:: RECORDS PROVIDED ::
##############################

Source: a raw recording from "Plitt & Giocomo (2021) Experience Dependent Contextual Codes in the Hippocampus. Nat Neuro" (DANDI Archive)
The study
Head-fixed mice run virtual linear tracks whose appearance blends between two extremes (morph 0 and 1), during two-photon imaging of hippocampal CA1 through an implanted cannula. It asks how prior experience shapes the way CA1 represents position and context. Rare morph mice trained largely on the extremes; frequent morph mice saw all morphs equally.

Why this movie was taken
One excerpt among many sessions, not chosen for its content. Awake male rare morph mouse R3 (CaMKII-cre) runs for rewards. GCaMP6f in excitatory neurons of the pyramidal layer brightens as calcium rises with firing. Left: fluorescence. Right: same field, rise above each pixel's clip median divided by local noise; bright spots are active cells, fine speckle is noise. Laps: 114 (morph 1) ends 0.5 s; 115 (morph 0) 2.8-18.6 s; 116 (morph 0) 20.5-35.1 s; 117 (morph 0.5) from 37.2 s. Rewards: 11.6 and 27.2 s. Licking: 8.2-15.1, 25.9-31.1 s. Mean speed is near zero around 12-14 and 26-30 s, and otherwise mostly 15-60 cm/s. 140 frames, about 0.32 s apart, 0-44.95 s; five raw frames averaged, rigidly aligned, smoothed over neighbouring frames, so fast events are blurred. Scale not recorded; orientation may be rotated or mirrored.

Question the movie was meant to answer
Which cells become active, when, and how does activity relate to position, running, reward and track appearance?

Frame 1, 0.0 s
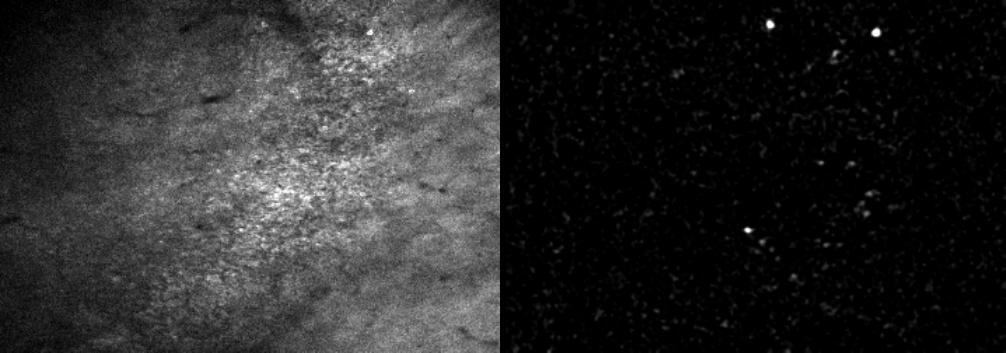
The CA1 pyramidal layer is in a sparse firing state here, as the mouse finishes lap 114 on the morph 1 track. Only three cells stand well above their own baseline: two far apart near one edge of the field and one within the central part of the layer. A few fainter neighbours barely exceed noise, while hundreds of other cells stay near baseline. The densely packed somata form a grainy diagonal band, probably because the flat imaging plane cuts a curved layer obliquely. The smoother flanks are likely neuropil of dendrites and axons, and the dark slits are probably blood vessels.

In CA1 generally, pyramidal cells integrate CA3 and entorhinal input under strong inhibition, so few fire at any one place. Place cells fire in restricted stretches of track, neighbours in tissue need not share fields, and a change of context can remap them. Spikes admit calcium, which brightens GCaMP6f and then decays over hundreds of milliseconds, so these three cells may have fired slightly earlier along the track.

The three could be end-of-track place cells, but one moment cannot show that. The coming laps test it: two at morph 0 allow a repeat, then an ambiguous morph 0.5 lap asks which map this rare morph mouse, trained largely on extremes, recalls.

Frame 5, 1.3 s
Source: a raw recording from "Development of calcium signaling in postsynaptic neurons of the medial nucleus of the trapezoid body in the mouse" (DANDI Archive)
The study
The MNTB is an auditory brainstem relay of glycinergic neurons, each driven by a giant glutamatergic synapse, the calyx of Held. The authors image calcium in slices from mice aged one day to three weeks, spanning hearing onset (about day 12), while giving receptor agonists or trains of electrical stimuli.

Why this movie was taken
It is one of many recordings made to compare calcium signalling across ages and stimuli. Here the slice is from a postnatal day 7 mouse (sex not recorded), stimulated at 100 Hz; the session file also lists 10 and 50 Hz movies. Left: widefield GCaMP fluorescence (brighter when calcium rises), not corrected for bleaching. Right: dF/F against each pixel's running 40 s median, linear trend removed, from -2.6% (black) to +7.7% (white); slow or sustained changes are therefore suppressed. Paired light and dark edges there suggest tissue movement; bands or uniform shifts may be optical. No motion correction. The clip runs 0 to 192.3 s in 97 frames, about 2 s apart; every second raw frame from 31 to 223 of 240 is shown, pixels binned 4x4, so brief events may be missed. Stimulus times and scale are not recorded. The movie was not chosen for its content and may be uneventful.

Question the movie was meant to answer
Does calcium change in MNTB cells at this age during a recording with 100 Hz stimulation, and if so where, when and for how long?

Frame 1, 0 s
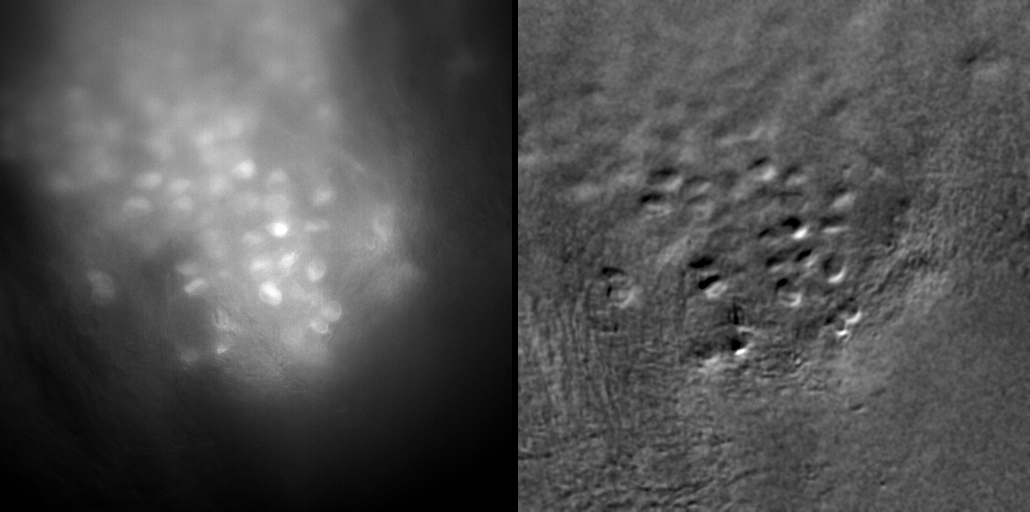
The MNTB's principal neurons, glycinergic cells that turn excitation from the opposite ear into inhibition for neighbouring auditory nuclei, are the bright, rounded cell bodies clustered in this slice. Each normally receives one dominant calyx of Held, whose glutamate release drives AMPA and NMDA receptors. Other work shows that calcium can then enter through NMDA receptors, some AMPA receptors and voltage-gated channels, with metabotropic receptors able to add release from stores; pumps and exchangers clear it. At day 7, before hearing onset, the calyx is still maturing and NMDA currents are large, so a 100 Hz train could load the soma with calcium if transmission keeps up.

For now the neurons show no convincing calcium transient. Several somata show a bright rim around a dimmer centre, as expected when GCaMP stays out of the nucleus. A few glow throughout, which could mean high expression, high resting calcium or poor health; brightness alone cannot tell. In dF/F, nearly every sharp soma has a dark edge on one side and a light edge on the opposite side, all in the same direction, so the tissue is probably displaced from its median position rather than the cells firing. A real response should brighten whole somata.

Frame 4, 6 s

##############################

:: TASK INSTRUCTIONS ::
Using the listing above, state how many lines contain the string "Source". Give the number by itself.

:: TASK ANSWER ::
2